Personal information
- Born: September 7, 1992 (age 33) West Point, Mississippi, U.S.
- Listed height: 6 ft 4 in (1.93 m)
- Listed weight: 256 lb (116 kg)

Career information
- High school: West Point
- College: Louisiana Tech
- NFL draft: 2016: undrafted

Career history
- Denver Broncos (2016); Arizona Cardinals (2017)*; Indianapolis Colts (2017)*; Arizona Cardinals (2017–2019); Winnipeg Blue Bombers (2021);
- * Offseason and/or practice squad member only

Career NFL statistics
- Total tackles: 3
- Stats at Pro Football Reference

= Vontarrius Dora =

American football player (born 1992)

Vontarrius Dora (born September 7, 1992) is an American former professional football player who was a linebacker in the National Football League (NFL). He played college football for the Louisiana Tech Bulldogs and was signed by the Denver Broncos as an undrafted free agent in 2016.

==Professional career==
===Denver Broncos===
Dora was signed by the Denver Broncos as an undrafted free agent on May 2, 2016. He was released on September 3, 2016, and was signed to the practice squad the next day. He was promoted to the active roster on December 16, 2016.

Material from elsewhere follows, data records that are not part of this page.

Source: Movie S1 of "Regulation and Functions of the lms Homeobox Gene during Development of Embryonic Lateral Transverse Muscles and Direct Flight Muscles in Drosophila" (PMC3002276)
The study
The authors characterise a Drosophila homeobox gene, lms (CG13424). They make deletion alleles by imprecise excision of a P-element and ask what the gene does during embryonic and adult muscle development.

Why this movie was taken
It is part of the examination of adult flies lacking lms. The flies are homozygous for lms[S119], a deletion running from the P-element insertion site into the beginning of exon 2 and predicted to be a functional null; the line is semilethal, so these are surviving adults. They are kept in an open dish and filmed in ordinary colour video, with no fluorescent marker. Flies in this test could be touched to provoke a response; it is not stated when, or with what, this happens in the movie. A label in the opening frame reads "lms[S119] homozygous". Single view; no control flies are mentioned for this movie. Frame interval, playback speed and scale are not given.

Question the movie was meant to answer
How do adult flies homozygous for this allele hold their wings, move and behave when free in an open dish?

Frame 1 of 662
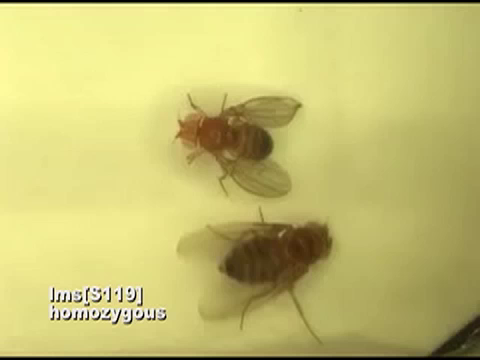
An adult fly's wing posture depends on the hinge, where small sclerites link the wing to the thorax, and on two sets of thoracic muscle. In wild-type Drosophila, the large indirect flight muscles power the wingbeat by deforming the thorax. The small direct flight muscles insert at the hinge, steer the stroke and fold the wings back over the abdomen at rest. Leg muscles drive walking separately. The movie asks which of these functions survive when the muscle-expressed homeobox gene lms is deleted.

Both homozygotes hold their wings open. In the fly seen squarely from above, the blades diverge to either side and leave the dorsal abdomen bare, where resting wings would normally overlap. The larger, more tilted fly also has separated wings, though theirs are blurred by focus or motion. The blades are full-sized with visible veins, so the wings formed and expanded; one has a dark, pinched tip, perhaps a fold or damage. This points to the hinge or its direct muscles rather than to wing growth, but a single frame cannot exclude a transient wing extension, and without controls the cause remains inferred. The legs are spread as if bearing weight; walking and flight remain untested.

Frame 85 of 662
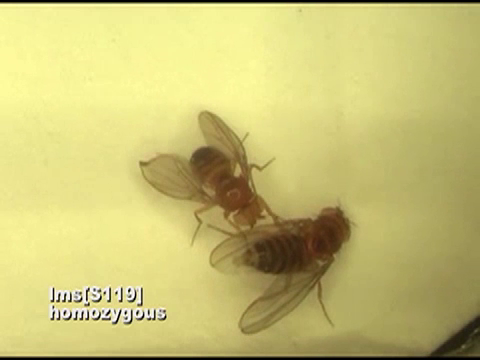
The smaller fly walks and steers while its wings stay open, so its leg motor system works even though the wings do not return to rest. It turns well over a right angle toward its neighbour, repositioning its legs as it goes, then brings its head against the larger fly's side. Its wings shift somewhat in angle but never close over the abdomen, and the larger fly's wings, now in focus, are also clearly apart. This weakens the idea of a momentary wing extension. Courtship song would also typically extend one wing at a time, whereas both are held out here. A hinge or direct-muscle defect remains the likelier, still inferred, cause.

The rounded, dark abdomen tip suggests the smaller fly is male, so the approach may be social or courtship investigation, though chance contact is possible. The larger fly largely holds its place but reaches a leg toward the newcomer, perhaps to fend it off. Neither fly attempts flight, so flight muscle function remains untested.

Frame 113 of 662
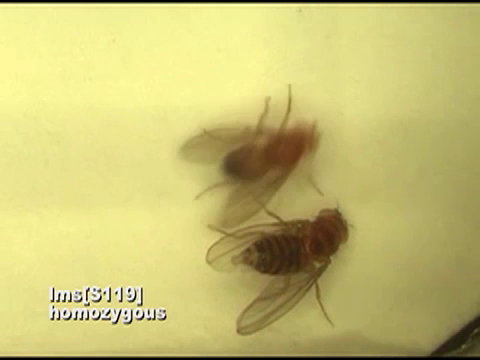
The smaller fly breaks off contact, backs away and turns, showing that its legs can coordinate both retreat and steering. It keeps its head at the larger fly's flank at first, then withdraws and pivots through roughly a right angle, ending beside its neighbour with its head directed away from the flank it had touched. The wings look less widely spread during the turn but never fold over the abdomen. The hinge therefore probably still allows some movement, though body tilt could change the apparent angle; what is missing is the return to the resting position.

The larger fly stays planted and extends a leg toward the other as it withdraws. Its tapered, banded abdomen suggests a female, so this may be fending off a male, but simple leg contact could also trigger the retreat. Its wings stay open while it is otherwise still, further evidence of a standing posture rather than a display. The smaller fly's final blur reflects movement or a raised body; its legs remain spread, with no clear take-off.

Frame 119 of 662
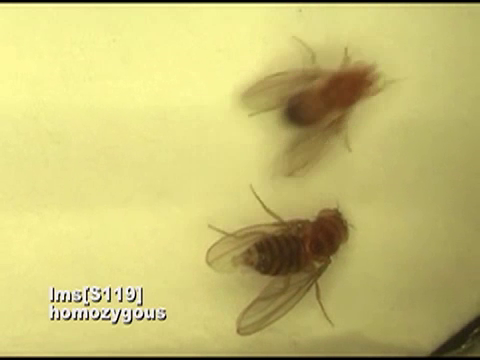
The smaller fly completes its retreat by walking forward and obliquely away, covering roughly a body length in six frames. Its legs swing to new positions as it goes, so the leg muscles and their motor circuits can sustain rapid, directed walking, though the gait itself cannot be resolved. Both wings travel with the thorax at a similar open angle and show no sweeping stroke, so this looks like walking rather than attempted flight. In wild-type flies the wings normally stay folded during walking. Here the open posture persists through approach, contact and departure, which fits a failure of wing folding better than a social display.

The larger fly's raised leg overlaps its neighbour's wing, appears to bend against it, then straightens as the wing pulls clear. This could be a defensive push or passive drag. The leg stays extended after separation while the rest of the body holds still, so any response to contact is local, with no chase or escape.

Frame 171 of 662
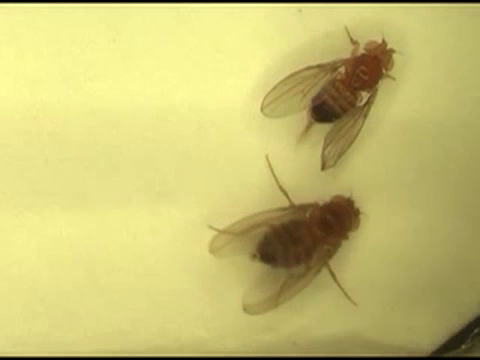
The smaller fly stops walking and probably begins grooming with its hind legs, a coordinated leg behaviour separate from locomotion. Its thorax hardly moves after it settles, then slender hind-leg segments appear together behind the abdomen and blur, as expected if they are rubbing each other or the abdomen tip. Briefly, the leading edge of one wing bulges and then smooths out, perhaps because a leg beneath pushed it. The wing stays open throughout. A walking fly might hold its wings out for balance or display, but this one keeps them apart when stationary and alone, which strengthens the case that the open position is its resting posture.

The larger fly swings its extended leg further forward and keeps it out although its neighbour is out of reach, so the fending-off reading in earlier notes is weaker. Its body then creeps forward, jerks backward by about a tenth of its length and returns within a few frames. It blurs alone while its neighbour stays sharp, so it probably rocks or tilts on its legs; nothing visible touches it. Its wings stay separated, and neither fly beats its wings.

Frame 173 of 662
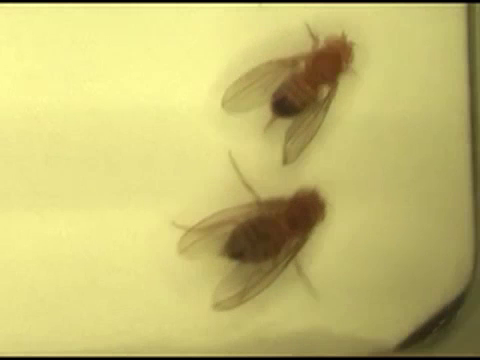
Neither fly visibly changes what it is doing over these two frames. Both flies and the dish corner shift together by nearly the same distance, so the view or the dish moved and neither animal walked. The flies keep their spacing, headings and leg positions, and the smaller one still holds its hind-leg segments together behind the abdomen, though a rubbing movement cannot be made out here.

The wings of both flies keep their open angle, with no closing and no beat. If the dish itself was moved, neither fly startled within this very short window, but a camera shift would give no stimulus, so this says nothing about their responsiveness. Both flies soften together here, whereas the larger fly's earlier blur affected it alone, so that earlier blur can still be read as the animal tilting or rising on its legs. The wing-folding interpretation stands, neither strengthened nor weakened.

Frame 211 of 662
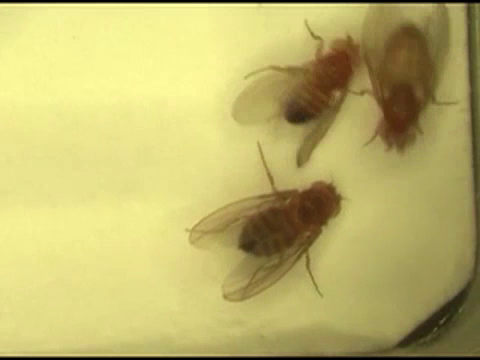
A third fly arrives fast at the head of the smaller fly, which breaks off its probable grooming. Until then the smaller fly stands still with its hind legs together behind the abdomen. Once the newcomer is alongside, the hind legs are no longer held there, another leg extends out over the wing, and the body and wings tilt. Mechanosensory contact probably triggers this bracing or defensive posture, though sight of the newcomer could contribute. The response engages the legs and shows no wing closure or take-off. The newcomer is too blurred on entry to separate a run from a hop, so its flight ability stays unknown.

The newcomer's wings also lie apart, along either side of a bare, pale abdomen, so a third animal shows the posture, at a narrower angle. The larger fly stays in place while its wings shift slightly and a hind leg shows at different points beyond the wing margins, perhaps grooming and pushing the blades from below; they never fold.

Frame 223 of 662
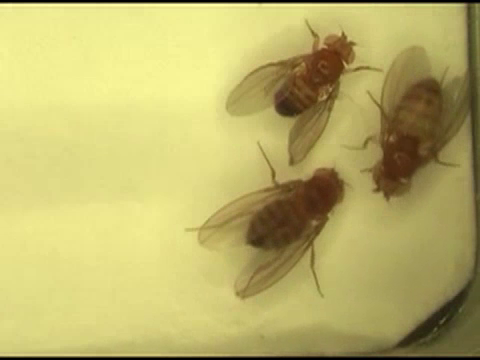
The newcomer slows from its rush to a walk and passes the smaller fly, so its legs also support controlled, steered locomotion. It advances about two-fifths of a body length, stepping its legs, and turns away from the dish wall until its head lies near the larger fly's. Its wings stay apart; the wall-side blade now angles further out, but the turn or contact with the wall could account for that, so it need not be active opening.

The smaller fly recovers its stance without fleeing. It draws in the leg held over its wing, levels its body, and keeps legs extended toward the newcomer, apparently touching its side, until the gap widens. Leg touch receptors probably help drive this bracing or fending. Its wing turns from edge-on to flat as the body levels, so the earlier wing tilt was probably mostly body roll. Even after this close contact, the wings neither fold nor beat. The larger fly holds its place, wings open.

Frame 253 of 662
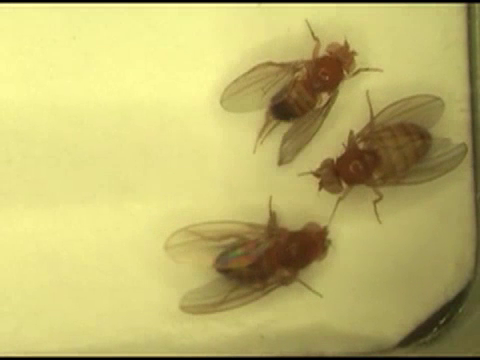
The newcomer confronts the larger fly head-on, and the larger fly yields in two steps. As the newcomer's head comes almost to touch it, the larger fly jerks backward by about a quarter of its body length, its long-held leg still out. The newcomer keeps walking until their heads overlap. The larger fly then pivots aside and only later draws in that leg, while the newcomer stops and reaches a foreleg to its head. Foreleg tarsi carry touch and taste receptors, so this is probably sensory sampling or fencing. The first recoil could be triggered by sight or light touch, the later turn probably by contact; both show that the larger fly too has working, responsive legs.

A sharp-edged iridescent patch brightens on the larger fly's abdomen as it turns. Its edges cut across the abdominal bands, so it may be thin-film colour from a wing's rear margin lying over the dark cuticle, though reflection from the cuticle itself is possible. The blades still lie to either side, so any overlap is partial. The newcomer's wall-side wing settles closer to its body away from the wall, supporting wall contact or turning as the earlier cause.

The smaller fly again extends its hind legs together behind its abdomen, probably resuming grooming. No fly beats its wings.

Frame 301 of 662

On September 2, 2017, Dora was waived by the Broncos.

===Arizona Cardinals (first stint)===
On October 4, 2017, Dora was signed to the Arizona Cardinals' practice squad. He was released on October 16, 2017.

===Indianapolis Colts===
On October 31, 2017, Dora was signed to the Indianapolis Colts' practice squad. He was released on November 14, 2017.

===Arizona Cardinals (second stint)===
On December 19, 2017, Dora was signed to the Cardinals' practice squad. He signed a reserve/future contract with the Cardinals on January 2, 2018.

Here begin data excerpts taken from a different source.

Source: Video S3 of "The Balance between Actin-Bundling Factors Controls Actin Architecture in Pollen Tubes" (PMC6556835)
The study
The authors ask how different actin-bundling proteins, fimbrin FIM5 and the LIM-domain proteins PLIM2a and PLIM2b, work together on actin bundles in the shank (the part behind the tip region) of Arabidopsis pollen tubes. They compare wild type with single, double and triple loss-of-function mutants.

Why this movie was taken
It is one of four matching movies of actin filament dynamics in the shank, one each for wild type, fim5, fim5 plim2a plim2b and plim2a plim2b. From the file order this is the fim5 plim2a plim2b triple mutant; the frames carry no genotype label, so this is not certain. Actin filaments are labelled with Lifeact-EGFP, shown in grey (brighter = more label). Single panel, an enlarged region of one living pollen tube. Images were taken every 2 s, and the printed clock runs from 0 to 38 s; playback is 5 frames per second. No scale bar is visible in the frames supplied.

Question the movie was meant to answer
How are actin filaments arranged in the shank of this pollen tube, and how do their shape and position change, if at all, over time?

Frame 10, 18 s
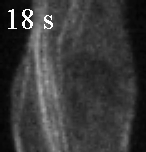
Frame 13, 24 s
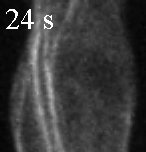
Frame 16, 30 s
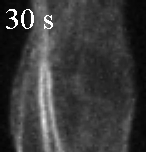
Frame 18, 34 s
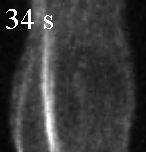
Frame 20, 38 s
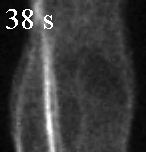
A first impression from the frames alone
Paired bundles meet and part with unequal shares of label, as if filaments passed from one to the other. The frames show two bundles of similar strength at 22-26 s that close on each other by 32-34 s. By 36-38 s a narrow gap reopens and leaves one bright cable beside a dimmer partner. Before contact the two were nearly equal, so simple touching and release would have returned them as they were. Filament exchange on contact is an inference; it would mean the bundles are remodelled by collision within about 10 s. Tilt of the dim partner out of the section, overlap blur and display saturation in the brightest stretch could mimic it.

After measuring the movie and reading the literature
Two actin bundles draw together and become unequal
In one pollen tube, two equally bright actin bundles draw together and end as one bright cable beside a dimmer strand; one wild-type pair does the same, so it looks like ordinary bundle rearrangement, and whether filaments pass from one bundle to the other was not shown.

Two lengthwise actin bundles in the shank of this one pollen tube start about equal, draw together between 26 and 34 s, and end unequal. While apart, the left bundle holds 0.47-0.61 of the pair's label; at 36-38 s it holds 0.74-0.76, or 0.71-0.73 at 38 s with fixed widths. When earlier profiles are pushed together digitally the share stays at 0.48-0.57 (also), so optical overlap does not make the difference. This is seen, in 1 pair of 1 tube.

The reported parting is weak. There is no dip at 34 s, and later only a plateau and then a shoulder on the cable's flank; the spacing recovers by 1.4 px. Clipping affects the brightest lower part from 32 s on.

One of three other movies, wild type, has a comparable pair. It also closes and ends unequal, 0.51 to 0.73, with a dip kept throughout. Its shares at 32-36 s lie near the upper edge of the overlap control, so the last frame and the fixed-width fits carry that case. The fim5 and plim2a plim2b movies had no such pair. So 2 pairs behave alike, and nothing ties the behaviour to the triple mutant.

The cause is untested. If strands passed directly between the bundles, each stretch of the left cable should gain what its neighbour loses. Simulated transfer in the same profiles gives correlations of -0.67 to -0.98 at the final spacing or closer. The movie gives +0.07 to +0.51, and +0.36 to +0.45 in unclipped rows. This speaks against exchange here, and also against the simplest form of partial zipping. In wild type the coupling is negative for two fit widths and absent for the third, so it is undecided. Gain and loss are balanced only roughly, and the pair's label rose earlier in the movie.

I therefore favour ordinary rearrangement of multi-stranded bundles, three or four strands gathering into two, with label also entering from other strands, and movement through the single focal plane as a close rival.

The source paper prints this series with both bundles traced (Fig. 3A[f]), reports bundling and debundling and counts bundling (Fig. S7D). Zipping and splitting of shank bundles are known (PMC4287052). What remains is a measured shift of label share in two pairs: a small addition, of low interest.

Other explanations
(1) Independent out-of-plane movement, the right bundle tilting out while the left comes into focus or is thickened. For: single plane, no negative row coupling, changing sum in frames 11-16. Against: nearly balanced gain and loss in unclipped rows, steady background. About 0.35.
(2) Transfer of filaments directly between the two bundles, including the first reader's exchange on collision. For: share shift beyond overlap; in WT the row coupling is negative with widths 2.0 and 2.4 px (-0.58 to -0.84), as transfer predicts, but it vanishes at 2.8 px (0.00, -0.01), and at close spacing fit crosstalk alone can give negative values (-0.61 to -0.93 at 5.8 px). Against: positive coupling in this movie; no clear parting. About 0.1.
(3) Overlap, fit error or clipping alone. Against: superposition controls in this movie. In WT the free-fit shares of 0.67-0.69 in frames 17-19 lie near the top of the single-row control range (5-95% up to 0.65-0.68, maximum 0.74-0.75), so only frame 20 (0.73) and the fixed-width medians (0.60, 0.64, 0.73 against 0.44-0.54) stand clear. About 0.05.
Bundles twisting round each other cannot be excluded; it is counted under (1).

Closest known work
PMC4287052 (nearest; passages opened): shank filaments brought together by 'zipping' into a larger bundle, and debundling of one bundle into two, with frequencies. Same process and place. Left as new: only a measured shift of label share within a closing pair, 2 pairs.
PMC6556835 (source; opened): same bundles shown and traced; bundling reported and counted; label share not measured in what I read.
PMC3426786 (passages opened): plant bundles form by 'catch and zipper'; bundling, unbundling and myosin-dependent sliding reorganise cortical actin. Same mechanism, other cell type.
PMC13280191 (passage opened): bundles of 13 +/- 5 filaments, catch and zipper; modelling paper.
PMC6600335 (passages opened): bundling frequency in guard cells.
PMC6321563 (passages opened): thick shank bundles stable, thin ones undulating.

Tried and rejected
First script failed on an import. Small-window free fits hit bounds and were replaced. Ghost image: no autocorrelation peak. Overlap alone: rejected for this movie, less clearly for WT frames 17-19. Clean reopening of the gap: not supported. Local transfer: rows go the wrong way in this movie although the simulated positive control is detected. Constant total label: holds only roughly and depends on rows and fit width, net -2 to +26%. Searches for exchange between bundles gave no direct match, which is weak evidence since only openly licensed titles and abstracts were searched.

On September 2, 2018, Dora was waived by the Cardinals. He was re-signed to the practice squad on October 30, 2018. He was promoted to the active roster on November 17, 2018, but was waived three days later and re-signed back to the practice squad. On December 4, 2018, Dora was promoted to the active roster after Olsen Pierre was placed on injured reserve.

On August 31, 2019, Dora was waived by the Cardinals and was signed to the practice squad the next day, but was released two days later. On November 13, 2019, Dora was signed to the Cardinals practice squad. He was promoted to the active roster on December 18, 2019. He was waived on July 26, 2020.

===Winnipeg Blue Bombers===
Dora signed with the Winnipeg Blue Bombers of the Canadian Football League on January 15, 2021. He was placed on the suspended list on July 9, 2021. He was released on September 28, 2021.